Problem details – Report each line of the data that includes the word "older".

Items from a data source:

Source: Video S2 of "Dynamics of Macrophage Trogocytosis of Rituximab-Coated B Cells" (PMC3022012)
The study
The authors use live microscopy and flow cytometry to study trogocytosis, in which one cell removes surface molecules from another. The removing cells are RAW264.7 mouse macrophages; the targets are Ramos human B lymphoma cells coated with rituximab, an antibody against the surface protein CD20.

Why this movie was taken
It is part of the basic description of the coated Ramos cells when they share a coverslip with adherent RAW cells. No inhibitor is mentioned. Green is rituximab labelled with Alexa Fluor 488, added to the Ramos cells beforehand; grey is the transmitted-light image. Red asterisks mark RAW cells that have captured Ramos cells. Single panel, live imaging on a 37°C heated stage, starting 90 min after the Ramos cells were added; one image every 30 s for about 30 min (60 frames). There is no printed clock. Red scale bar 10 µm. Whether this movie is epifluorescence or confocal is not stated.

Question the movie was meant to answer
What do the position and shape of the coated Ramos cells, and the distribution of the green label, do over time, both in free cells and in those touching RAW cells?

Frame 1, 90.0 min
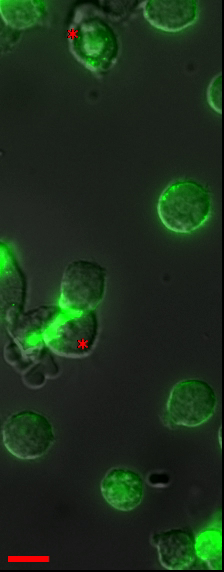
Rituximab binds CD20 on the Ramos B cells and leaves its Fc end exposed, so Fcγ receptors on the RAW macrophages can grip a coated cell. In trogocytosis, known from other work, the macrophage gathers antibody–CD20 complexes at the contact and tears them off with bits of membrane, instead of engulfing the whole target. The label reports rituximab, and so CD20 only while the two remain bound. The movie asks whether rituximab moves on the B cell, and whether contact directs that movement.

At 90 min, capture is already well advanced. In the central cluster, rituximab is concentrated in intense bands where cells press together, while the free surface of the upper partner is dim; this fits complexes drawn into an immune-synapse-like contact, though membrane overlap could add brightness. The other marked macrophage shows bright puncta and a diffuse patch, probably antibody already taken from a target, but a B cell lying over or inside it would look similar.

Free Ramos cells are mostly round, with rituximab around the rim and some uneven patches, perhaps because the bivalent antibody crosslinks CD20. One smaller cell is labelled across its whole face, from surface membrane out of focus, internalised antibody or a damaged cell.

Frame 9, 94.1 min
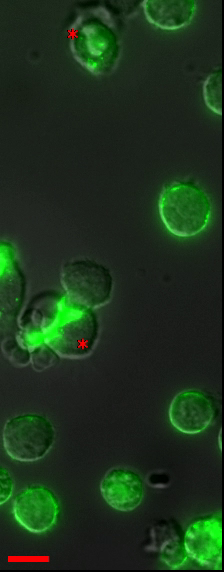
Rituximab stays gathered at the central contact: over four minutes its intense band persists while the upper partner rounds up and shifts slightly away, and the label along that cell's side shrinks back to the junction. Its dim free surface gains no label, so the complexes are probably held there by Fcγ receptors rather than diffusing back, though how much has already been transferred can't be read here. The left partner, already lobed at 90 min, keeps reshaping its rounded, poorly labelled lobes and swells a new one beside the band, perhaps membrane blebs or ruffles.

A free Ramos cell drifts or settles into view, initially carrying a ruffled protrusion with little rituximab while its base is bright. The protrusion is no longer visible by 93.6 min and the cell is round with an uneven bright rim. The free B cell is thus motile at its surface, and CD20 complexes may be excluded from the protrusion. Other free cells largely keep their rim patches, so contact isn't needed for local clustering.

At lower right, the dim neighbour of the bright cell polarises too: it rears up into a ruffled, unlabelled protrusion while its base narrows to a small rounded body, with label along the side facing the bright cell. That body is the neighbour's own rear, so nothing here shows a piece being pulled away.

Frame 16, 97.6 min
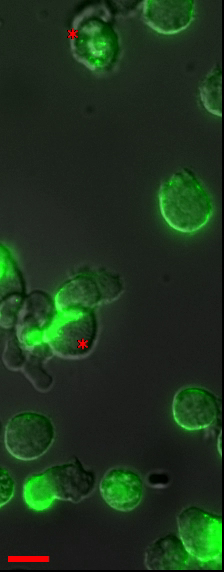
A free Ramos cell polarises within about two minutes, sweeping rituximab into a cap without visible macrophage contact. Its label rings the cell until about 95 min. Its edge then ruffles, and by 96.6 min one side pushes out a protrusion that broadens as the rounded rear narrows and becomes intensely labelled. The nearly unlabelled front supports real exclusion of rituximab–CD20. Probably crosslinked complexes ride rearward cortical actin flow while rear contraction drives cytoplasm forward; shrinking rear membrane would brighten the cap further. Another free cell begins similarly, becoming pear-shaped with a ruffled, weakly labelled tip.

The bright cell at lower right polarises over the same minutes. Its rim label clears from the side facing the open field, which bulges out weakly labelled by 97.1–97.6 min, while rituximab stays intense on its far side. That side runs out of view, so a contact holding label there can't be excluded.

In the central cluster, the upper partner also elongates, its dim ruffled end pointing away from the junction and more label outlining its near side. Earlier I credited Fcγ receptors with holding complexes there; the B cell's own polarity may help gather them. The left partner's lobes lengthen into unlabelled fingers, which suggests continuing protrusion, though whose membrane they are is uncertain.

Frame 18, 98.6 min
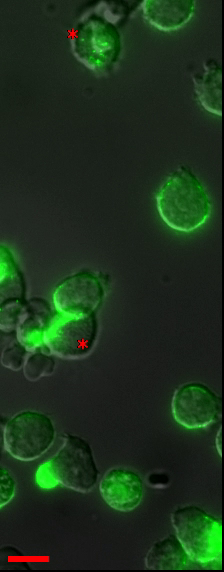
The polarised free Ramos cell finishes squeezing its body forward, leaving rituximab packed into a small rear knob much like the uropod of a migrating lymphocyte. Most of the shrinkage comes in the first 30 s, as the nearly unlabelled front swells into a broad fan; by 98.6 min the front holds most of the cell and a thin, pale sheet reaches toward a round neighbour. Actomyosin contraction at the rear and neck probably drives cytoplasm forward, while crosslinked rituximab–CD20 stays behind, perhaps tethered to rear cortical actin. The knob looks saturated, so its brightness can't show how much more antibody has gathered. The pear-shaped cell keeps its ruffled tip but forms no such cap.

In the central cluster, the upper partner withdraws its dim protrusion and rounds up, yet the junctional band persists, so holding rituximab there doesn't require that elongated shape. The left partner's fingers shorten into rounded lobes, which favours reversible blebs or protrusions over steady outgrowth.

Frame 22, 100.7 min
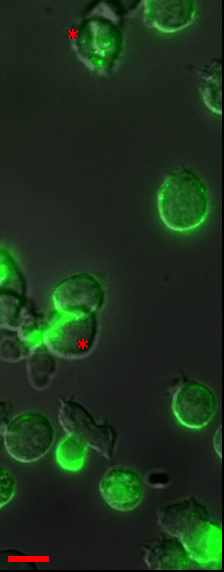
The polarised free Ramos cell re-inflates its rear and splits its front, while rituximab stays capped at the back. The knob swells within 30 s, so the squeeze forward I called finished was reversible; cytoplasm probably flows back as rear contraction relaxes. As the rear widens, its label resolves into a crescent around a dimmer interior, favouring antibody held along the rear membrane over an internalised mass. Meanwhile, the nearly unlabelled front extends two spiky arms in opposite directions, probably competing sites of actin assembly, and becomes a bar joined to the rear by a neck. During the last minute the rear is pulled several micrometres after it, so the cap travels with a crawling cell.

Another free cell sprouts a poorly labelled ruffle from 100.2 min, but keeps its labelled rim; the pear-shaped cell stays egg-shaped, with a ruffled tip and label along its sides and base but no tight cap. Protrusion alone therefore doesn't guarantee capping.

The central contact retains its rituximab band while the left partner's lobes flatten, then one unlabelled bulge lengthens, again bleb-like.

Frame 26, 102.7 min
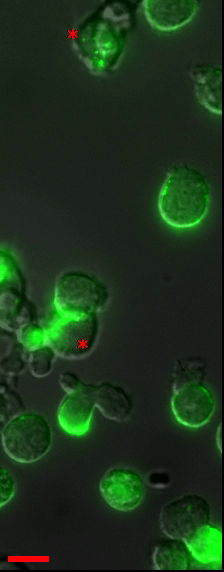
The polarised Ramos cell resolves its split front: one arm retracts while the other persists, with rituximab still capped at the rear. From 101.7 min its neck widens and the rear body swells, then the arm nearer the central cluster rounds up and shrinks to a small bulb, while the opposite arm stays a broad, unlabelled lobe. This supports competing actin sites, with one probably losing assembly and its cytoplasm returning to the body. As the rear expands, the cap opens into a wider crescent with label tapering along the flanks but does not spread over the front, so a narrow neck isn't needed to keep antibody segregated.

The bright cell at lower right takes on the same architecture: from about 101.2 min its weakly labelled front rounds into a large lobe behind a neck, and label changes sharply there. Two cells thus separate antibody-rich and antibody-poor domains at a neck, although this one's far side is out of view.

The free cell that sprouted a ruffle now extends it into a sizeable, nearly unlabelled protrusion by 102.2 min. Rituximab stays around its rounded body but forms no tight cap, so exclusion from the front can precede full capping.

The central junction retains its band as the upper partner ruffles on its dim side. The left partner's long bulge shortens within 30–60 s, again consistent with bleb retraction.

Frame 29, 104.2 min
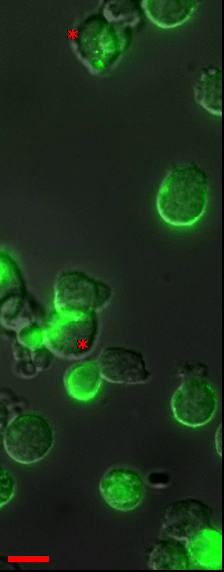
The polarised Ramos cell settles its competition between fronts: by 103.2 min its small bulb is gone, probably resorbed into the body, leaving one unlabelled front joined to a rounded rear. By 104.2 min the rear is more compact and the front has lengthened with a ruffled tip, which suggests cytoplasm moving forward again. Rituximab now extends further around the rear but stops sharply at the neck, so the antibody-rich and antibody-poor domains survive this reshaping, perhaps through cortical anchoring plus restricted exchange at the neck. The cell also moves about 7 µm toward the marked macrophage while its neighbours stay put. This is largely sideways to its front–rear axis, so the cell may be pivoting on its substrate attachment; attraction isn't shown, nor is label transfer.

Two other free cells shorten their weakly labelled ruffles, showing that these too are reversible. In the central cluster, the rituximab band persists while the upper partner re-extends its dim side and the left partner's lobes divide and reshape within 30 s, still bleb-like.

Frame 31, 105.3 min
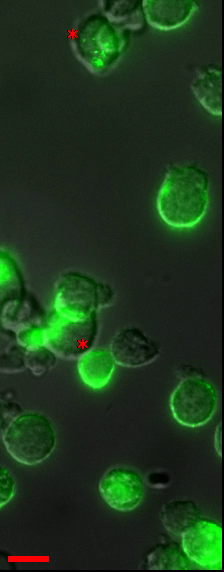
The polarised Ramos cell brings its antibody-rich rear up against the marked central macrophage, a possible new contact. The rear moves about 4 µm, closing the gap by 104.7 min, then stays pressed along the macrophage's edge at 105.3 min. The front swings with it and shortens, so pivoting and cytoplasmic flow could account for this approach without pulling by the macrophage. Rituximab is still densest on the side facing away from the macrophage, and the front remains nearly unlabelled. Fcγ receptors could now engage the coated rear, but any antibody gathering at the contact has not yet appeared after at most about a minute, and apparent touching doesn't prove binding.

In the older contact, the rituximab band persists while the upper partner's dim protrusion narrows into a separate-looking bulb, probably as cortex contracts at its base. The left partner's small lobes swell into two larger ones, then one flattens and the other buds, again resembling blebs.

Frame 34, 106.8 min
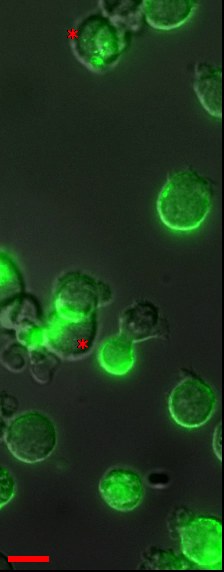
The polarised Ramos cell comes away from the marked macrophage, so the possible new contact did not hold. Its antibody-rich rear still lies against the macrophage at 105.8 min, but a gap opens by 106.3 min and widens by 106.8 min. The nearly unlabelled front moves first, swinging up along the macrophage's flank, and the rear follows about 6 µm over the interval as the neck lengthens, which suggests the front is towing it. Rituximab stays densest at the far rear, with only weak label reaching the neck. No antibody gathers on the macrophage-facing side, and no labelled tether or patch is visibly left behind, so Fcγ receptors probably never engaged firmly.

The older contact keeps its rituximab band. Its left partner extends an unlabelled finger by 106.3 min that shortens and rounds within 30 s, again bleb-like.

At lower right, the bright cell pulls in its antibody-poor front: the lobe shrinks sharply between 105.3 and 105.8 min and is only a ruffled fringe by 106.8 min. Label again outlines the cell's visible edge, though it stays strongest on the far side. This front is separate from the dim neighbour, which still sits beside the bright cell. Polarity thus reverses in this cell too.

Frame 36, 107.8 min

Response to the exercise –
In the older contact, the rituximab band persists while the upper partner's dim protrusion narrows into a separate-looking bulb, probably as cortex contracts at its base. The left partner's small lobes swell into two larger ones, then one flattens and the other buds, again resembling blebs.
The older contact keeps its rituximab band. Its left partner extends an unlabelled finger by 106.3 min that shortens and rounds within 30 s, again bleb-like.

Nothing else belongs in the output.